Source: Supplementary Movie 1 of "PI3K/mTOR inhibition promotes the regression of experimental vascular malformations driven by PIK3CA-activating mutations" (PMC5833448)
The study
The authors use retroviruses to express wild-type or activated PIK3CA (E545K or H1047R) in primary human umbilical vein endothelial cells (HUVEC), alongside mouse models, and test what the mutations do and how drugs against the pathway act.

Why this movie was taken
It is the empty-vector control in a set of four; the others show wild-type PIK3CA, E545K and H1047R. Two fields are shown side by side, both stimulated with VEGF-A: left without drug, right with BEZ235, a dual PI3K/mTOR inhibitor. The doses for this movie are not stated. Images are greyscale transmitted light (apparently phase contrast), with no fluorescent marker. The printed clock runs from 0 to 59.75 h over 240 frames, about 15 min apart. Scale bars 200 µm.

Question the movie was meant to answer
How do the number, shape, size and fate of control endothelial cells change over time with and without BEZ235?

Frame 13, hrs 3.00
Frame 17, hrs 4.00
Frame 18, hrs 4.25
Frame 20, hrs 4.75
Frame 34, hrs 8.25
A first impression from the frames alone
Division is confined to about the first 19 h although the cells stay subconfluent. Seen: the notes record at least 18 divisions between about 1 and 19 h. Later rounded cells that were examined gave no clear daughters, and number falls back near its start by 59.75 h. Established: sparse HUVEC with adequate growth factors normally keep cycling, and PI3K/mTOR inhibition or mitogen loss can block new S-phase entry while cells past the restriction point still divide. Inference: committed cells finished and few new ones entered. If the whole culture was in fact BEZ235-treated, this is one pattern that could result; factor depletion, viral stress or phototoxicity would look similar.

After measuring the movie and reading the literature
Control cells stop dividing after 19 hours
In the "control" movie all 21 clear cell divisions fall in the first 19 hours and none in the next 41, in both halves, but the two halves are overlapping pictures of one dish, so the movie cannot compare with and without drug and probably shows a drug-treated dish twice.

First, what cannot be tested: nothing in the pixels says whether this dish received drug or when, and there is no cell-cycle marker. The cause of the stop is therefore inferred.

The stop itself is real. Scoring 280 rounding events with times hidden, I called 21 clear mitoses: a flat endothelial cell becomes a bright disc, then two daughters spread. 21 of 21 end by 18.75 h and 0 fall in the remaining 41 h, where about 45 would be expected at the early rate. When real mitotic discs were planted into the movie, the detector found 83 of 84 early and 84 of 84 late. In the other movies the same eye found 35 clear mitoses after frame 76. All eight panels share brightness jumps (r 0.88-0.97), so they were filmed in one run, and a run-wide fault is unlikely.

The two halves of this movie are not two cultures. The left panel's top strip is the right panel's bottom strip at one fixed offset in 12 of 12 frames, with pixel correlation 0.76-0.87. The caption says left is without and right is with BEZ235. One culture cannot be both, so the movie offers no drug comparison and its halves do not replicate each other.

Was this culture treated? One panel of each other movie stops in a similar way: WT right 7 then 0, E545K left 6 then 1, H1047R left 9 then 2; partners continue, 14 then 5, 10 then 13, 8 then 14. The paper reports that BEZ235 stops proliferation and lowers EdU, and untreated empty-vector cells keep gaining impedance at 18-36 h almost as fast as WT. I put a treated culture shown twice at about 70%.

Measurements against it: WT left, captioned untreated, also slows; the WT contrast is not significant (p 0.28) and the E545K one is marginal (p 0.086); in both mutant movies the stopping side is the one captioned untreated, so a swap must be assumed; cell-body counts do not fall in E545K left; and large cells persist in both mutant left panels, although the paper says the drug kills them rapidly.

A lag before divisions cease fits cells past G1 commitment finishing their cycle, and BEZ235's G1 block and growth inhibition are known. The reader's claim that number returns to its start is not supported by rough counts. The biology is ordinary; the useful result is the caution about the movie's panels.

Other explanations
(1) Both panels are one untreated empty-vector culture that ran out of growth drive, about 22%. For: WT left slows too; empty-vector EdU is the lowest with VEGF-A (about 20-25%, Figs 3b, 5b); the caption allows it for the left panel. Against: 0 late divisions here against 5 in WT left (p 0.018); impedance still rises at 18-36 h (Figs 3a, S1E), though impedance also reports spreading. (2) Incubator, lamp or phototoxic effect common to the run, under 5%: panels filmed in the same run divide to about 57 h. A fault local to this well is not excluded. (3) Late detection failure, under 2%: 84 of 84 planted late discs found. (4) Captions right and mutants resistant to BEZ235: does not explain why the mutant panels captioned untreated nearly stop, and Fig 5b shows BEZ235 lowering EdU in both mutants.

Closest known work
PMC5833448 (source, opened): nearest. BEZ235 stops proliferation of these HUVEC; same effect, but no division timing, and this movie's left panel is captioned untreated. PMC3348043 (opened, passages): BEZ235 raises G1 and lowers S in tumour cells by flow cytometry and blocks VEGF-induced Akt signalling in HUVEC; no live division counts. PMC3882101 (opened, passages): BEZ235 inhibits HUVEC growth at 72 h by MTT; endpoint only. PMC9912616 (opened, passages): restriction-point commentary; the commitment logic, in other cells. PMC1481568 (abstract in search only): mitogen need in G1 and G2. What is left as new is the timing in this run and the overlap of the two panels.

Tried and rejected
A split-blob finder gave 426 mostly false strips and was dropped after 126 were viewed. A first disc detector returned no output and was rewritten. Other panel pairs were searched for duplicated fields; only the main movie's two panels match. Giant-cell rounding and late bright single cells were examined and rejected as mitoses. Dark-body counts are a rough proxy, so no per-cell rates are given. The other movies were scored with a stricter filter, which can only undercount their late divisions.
....
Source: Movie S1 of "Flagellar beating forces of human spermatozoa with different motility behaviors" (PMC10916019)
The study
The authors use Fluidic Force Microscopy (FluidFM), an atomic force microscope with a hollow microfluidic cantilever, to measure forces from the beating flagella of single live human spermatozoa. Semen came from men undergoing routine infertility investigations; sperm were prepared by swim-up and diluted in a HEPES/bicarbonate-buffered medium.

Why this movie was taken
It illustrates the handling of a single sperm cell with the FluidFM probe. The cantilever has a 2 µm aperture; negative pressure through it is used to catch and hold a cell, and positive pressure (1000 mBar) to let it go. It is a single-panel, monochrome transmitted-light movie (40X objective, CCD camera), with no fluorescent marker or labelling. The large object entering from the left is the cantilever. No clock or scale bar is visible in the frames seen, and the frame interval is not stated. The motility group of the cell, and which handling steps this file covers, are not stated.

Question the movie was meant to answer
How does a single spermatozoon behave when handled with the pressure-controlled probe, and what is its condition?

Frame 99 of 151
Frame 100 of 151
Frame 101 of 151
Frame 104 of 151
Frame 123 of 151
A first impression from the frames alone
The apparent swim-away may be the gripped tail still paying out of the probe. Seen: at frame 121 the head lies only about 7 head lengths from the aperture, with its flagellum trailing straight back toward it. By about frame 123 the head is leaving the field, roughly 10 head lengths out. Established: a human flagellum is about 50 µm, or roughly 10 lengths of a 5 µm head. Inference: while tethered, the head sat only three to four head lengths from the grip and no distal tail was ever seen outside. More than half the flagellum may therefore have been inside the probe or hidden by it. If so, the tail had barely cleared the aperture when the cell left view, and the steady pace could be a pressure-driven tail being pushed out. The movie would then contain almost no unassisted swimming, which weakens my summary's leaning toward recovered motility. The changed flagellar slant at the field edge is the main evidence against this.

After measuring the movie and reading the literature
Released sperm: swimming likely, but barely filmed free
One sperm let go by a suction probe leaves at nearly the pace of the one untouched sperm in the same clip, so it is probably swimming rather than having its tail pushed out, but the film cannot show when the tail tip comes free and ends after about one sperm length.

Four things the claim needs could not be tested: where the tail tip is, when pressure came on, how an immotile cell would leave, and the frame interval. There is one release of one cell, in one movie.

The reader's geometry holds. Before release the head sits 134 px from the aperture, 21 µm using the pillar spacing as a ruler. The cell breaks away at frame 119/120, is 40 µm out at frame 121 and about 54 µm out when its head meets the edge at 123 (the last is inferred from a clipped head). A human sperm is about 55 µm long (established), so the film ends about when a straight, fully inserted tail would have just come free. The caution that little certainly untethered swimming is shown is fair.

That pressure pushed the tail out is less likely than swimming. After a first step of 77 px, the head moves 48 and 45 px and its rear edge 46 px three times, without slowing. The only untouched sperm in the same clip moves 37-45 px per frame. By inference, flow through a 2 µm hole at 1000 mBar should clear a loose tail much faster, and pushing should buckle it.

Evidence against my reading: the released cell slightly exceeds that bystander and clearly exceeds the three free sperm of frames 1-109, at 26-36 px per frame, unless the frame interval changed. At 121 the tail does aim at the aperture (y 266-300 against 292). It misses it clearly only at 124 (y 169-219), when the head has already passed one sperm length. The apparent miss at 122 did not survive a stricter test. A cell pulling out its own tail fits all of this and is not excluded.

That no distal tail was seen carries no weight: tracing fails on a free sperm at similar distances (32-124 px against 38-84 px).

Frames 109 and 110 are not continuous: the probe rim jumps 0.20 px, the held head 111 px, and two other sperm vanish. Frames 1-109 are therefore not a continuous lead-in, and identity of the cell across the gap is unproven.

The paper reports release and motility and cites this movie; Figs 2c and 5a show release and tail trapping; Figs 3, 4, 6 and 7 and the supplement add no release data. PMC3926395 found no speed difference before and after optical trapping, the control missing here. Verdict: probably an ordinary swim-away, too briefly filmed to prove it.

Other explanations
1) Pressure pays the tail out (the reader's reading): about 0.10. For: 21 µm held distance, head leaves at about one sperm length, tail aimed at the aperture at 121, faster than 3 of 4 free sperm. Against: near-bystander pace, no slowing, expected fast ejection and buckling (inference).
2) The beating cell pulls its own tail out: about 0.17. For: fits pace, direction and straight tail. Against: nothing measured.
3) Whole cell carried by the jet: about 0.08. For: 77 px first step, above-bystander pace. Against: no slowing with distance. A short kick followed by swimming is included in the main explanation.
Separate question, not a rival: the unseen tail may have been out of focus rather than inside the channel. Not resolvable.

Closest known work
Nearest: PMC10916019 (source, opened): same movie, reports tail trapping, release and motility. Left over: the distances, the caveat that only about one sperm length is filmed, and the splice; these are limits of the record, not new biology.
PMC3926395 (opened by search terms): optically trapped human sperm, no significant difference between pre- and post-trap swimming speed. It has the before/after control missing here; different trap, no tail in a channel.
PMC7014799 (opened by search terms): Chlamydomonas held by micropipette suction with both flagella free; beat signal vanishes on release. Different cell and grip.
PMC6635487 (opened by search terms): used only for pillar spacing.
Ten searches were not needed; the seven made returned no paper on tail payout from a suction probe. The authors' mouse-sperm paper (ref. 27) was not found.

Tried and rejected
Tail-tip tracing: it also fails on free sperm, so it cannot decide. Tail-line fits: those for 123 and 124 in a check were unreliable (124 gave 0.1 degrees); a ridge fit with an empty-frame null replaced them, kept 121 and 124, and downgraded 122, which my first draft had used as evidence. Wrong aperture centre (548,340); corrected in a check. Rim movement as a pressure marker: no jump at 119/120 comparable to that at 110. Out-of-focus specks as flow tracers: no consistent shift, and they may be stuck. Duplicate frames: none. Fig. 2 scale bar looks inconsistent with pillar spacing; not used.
....
*WORK REQUEST:* Where the line holding "The authors use Fluidic" appears in the listing above, start reproducing exactly, and end with the line holding "Frame 101 of 151".

*FINAL ANSWER:*
The authors use Fluidic Force Microscopy (FluidFM), an atomic force microscope with a hollow microfluidic cantilever, to measure forces from the beating flagella of single live human spermatozoa. Semen came from men undergoing routine infertility investigations; sperm were prepared by swim-up and diluted in a HEPES/bicarbonate-buffered medium.

Why this movie was taken
It illustrates the handling of a single sperm cell with the FluidFM probe. The cantilever has a 2 µm aperture; negative pressure through it is used to catch and hold a cell, and positive pressure (1000 mBar) to let it go. It is a single-panel, monochrome transmitted-light movie (40X objective, CCD camera), with no fluorescent marker or labelling. The large object entering from the left is the cantilever. No clock or scale bar is visible in the frames seen, and the frame interval is not stated. The motility group of the cell, and which handling steps this file covers, are not stated.

Question the movie was meant to answer
How does a single spermatozoon behave when handled with the pressure-controlled probe, and what is its condition?

Frame 99 of 151
Frame 100 of 151
Frame 101 of 151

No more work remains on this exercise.